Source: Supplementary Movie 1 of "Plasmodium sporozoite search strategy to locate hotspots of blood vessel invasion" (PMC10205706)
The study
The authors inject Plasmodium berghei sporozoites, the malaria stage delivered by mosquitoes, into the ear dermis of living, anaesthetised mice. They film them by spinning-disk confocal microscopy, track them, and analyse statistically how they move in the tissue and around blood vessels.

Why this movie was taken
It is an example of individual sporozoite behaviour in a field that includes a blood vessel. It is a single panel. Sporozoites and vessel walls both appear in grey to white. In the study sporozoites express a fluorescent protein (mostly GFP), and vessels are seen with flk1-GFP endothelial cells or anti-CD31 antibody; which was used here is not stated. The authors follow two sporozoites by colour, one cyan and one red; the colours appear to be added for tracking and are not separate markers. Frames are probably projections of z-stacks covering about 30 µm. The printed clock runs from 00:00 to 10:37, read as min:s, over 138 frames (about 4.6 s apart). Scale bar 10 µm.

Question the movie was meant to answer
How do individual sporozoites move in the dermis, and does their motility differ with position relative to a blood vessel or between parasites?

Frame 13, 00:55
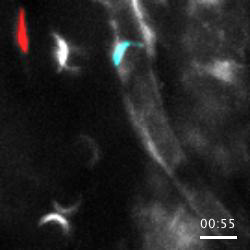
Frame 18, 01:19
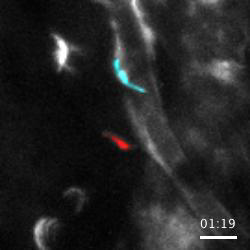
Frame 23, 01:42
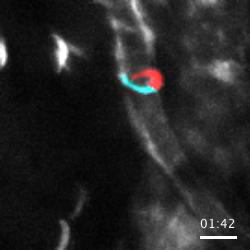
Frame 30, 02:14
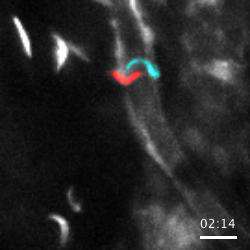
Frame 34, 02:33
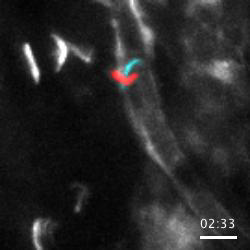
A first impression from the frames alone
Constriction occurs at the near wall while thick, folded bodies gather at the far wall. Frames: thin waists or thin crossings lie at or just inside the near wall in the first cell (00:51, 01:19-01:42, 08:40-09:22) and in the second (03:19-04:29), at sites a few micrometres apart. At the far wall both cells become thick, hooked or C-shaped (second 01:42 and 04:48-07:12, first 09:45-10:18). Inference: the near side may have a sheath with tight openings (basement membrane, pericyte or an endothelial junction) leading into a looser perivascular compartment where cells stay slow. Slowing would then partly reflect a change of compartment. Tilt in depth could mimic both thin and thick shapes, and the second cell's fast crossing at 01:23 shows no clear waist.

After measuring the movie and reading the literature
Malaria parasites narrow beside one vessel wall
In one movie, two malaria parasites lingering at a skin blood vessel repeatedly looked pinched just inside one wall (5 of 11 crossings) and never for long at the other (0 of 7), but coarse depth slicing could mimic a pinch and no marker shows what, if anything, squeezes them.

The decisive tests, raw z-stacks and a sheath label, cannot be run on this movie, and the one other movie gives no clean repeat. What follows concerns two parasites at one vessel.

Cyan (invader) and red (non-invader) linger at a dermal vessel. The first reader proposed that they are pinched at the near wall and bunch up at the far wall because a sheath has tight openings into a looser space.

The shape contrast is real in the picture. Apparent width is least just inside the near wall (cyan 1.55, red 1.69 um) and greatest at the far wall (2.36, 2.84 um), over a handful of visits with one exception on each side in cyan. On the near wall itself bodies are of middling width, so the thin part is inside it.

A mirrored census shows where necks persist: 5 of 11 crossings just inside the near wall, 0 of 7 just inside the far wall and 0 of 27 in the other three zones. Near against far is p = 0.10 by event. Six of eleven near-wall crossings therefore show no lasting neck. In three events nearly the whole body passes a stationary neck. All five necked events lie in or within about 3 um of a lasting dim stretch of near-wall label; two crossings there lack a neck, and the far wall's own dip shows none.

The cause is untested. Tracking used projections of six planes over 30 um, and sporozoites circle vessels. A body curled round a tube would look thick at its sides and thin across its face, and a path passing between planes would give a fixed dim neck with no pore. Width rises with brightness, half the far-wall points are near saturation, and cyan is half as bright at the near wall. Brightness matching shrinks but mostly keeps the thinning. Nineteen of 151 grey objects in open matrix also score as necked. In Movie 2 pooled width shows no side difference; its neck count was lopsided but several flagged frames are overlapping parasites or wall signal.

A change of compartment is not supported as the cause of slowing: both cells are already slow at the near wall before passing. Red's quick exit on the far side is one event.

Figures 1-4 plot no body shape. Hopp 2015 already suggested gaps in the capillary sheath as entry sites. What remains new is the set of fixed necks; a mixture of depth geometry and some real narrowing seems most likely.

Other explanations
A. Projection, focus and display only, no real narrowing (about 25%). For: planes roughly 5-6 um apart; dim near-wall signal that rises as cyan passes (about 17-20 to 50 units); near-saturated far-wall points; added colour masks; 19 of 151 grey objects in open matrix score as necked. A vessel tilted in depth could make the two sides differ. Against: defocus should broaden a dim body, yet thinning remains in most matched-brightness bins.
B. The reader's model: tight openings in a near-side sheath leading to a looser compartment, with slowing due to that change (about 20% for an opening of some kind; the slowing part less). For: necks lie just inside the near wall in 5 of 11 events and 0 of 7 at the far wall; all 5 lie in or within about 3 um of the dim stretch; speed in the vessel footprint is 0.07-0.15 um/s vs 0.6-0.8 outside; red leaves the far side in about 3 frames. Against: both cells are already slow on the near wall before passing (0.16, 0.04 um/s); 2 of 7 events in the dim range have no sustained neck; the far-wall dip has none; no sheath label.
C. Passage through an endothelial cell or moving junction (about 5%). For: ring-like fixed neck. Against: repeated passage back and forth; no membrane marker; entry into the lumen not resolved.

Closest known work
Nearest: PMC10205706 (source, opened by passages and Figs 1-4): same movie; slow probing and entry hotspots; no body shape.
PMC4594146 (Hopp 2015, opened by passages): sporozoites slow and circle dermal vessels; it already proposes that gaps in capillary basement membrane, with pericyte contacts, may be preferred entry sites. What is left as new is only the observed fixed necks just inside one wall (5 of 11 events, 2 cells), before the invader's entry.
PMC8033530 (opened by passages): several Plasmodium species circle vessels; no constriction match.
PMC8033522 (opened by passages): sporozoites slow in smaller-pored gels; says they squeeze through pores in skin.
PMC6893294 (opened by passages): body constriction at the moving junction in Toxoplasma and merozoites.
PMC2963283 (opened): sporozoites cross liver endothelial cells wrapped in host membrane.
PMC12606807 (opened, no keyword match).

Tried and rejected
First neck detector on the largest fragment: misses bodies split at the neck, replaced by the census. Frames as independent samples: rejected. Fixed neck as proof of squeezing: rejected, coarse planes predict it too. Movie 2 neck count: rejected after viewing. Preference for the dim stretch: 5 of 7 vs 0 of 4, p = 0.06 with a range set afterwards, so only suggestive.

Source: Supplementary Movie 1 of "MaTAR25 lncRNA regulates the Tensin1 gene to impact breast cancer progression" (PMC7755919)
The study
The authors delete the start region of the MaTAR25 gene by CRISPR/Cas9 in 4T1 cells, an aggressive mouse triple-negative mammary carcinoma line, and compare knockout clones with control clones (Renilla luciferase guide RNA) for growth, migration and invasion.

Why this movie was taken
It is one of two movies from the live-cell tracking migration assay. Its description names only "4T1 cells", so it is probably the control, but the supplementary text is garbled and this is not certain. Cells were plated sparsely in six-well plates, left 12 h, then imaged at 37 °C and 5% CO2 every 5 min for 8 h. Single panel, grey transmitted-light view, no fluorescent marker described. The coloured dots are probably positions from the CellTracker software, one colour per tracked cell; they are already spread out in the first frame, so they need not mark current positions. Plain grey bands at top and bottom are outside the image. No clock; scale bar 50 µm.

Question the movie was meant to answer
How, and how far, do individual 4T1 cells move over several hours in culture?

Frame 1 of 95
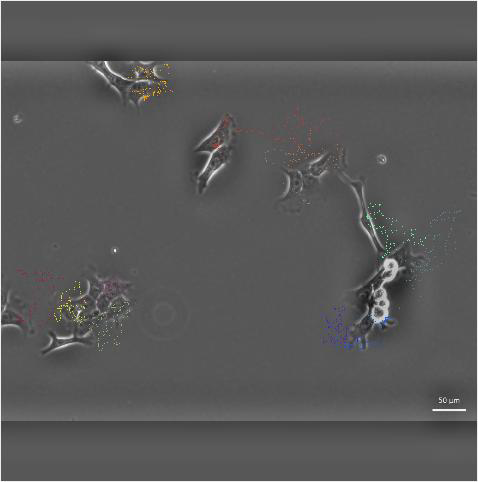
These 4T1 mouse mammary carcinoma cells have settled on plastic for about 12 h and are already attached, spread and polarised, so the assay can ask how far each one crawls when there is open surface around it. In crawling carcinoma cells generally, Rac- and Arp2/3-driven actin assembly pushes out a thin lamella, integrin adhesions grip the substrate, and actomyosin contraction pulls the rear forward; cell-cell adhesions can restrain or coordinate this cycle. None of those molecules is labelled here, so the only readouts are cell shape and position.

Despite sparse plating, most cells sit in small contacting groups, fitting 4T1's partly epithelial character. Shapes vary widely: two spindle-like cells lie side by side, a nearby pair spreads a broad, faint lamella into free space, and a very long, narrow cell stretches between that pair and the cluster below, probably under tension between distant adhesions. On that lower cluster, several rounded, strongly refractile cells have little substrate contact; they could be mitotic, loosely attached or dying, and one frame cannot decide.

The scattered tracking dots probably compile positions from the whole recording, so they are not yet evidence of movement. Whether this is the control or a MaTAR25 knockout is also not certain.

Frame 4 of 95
= = = = =
» HOW TO COMPLETE THIS TASK
Which lines above contain the word "dermis"? Show each of them.

» ANSWER SECTION
The authors inject Plasmodium berghei sporozoites, the malaria stage delivered by mosquitoes, into the ear dermis of living, anaesthetised mice. They film them by spinning-disk confocal microscopy, track them, and analyse statistically how they move in the tissue and around blood vessels.
How do individual sporozoites move in the dermis, and does their motility differ with position relative to a blood vessel or between parasites?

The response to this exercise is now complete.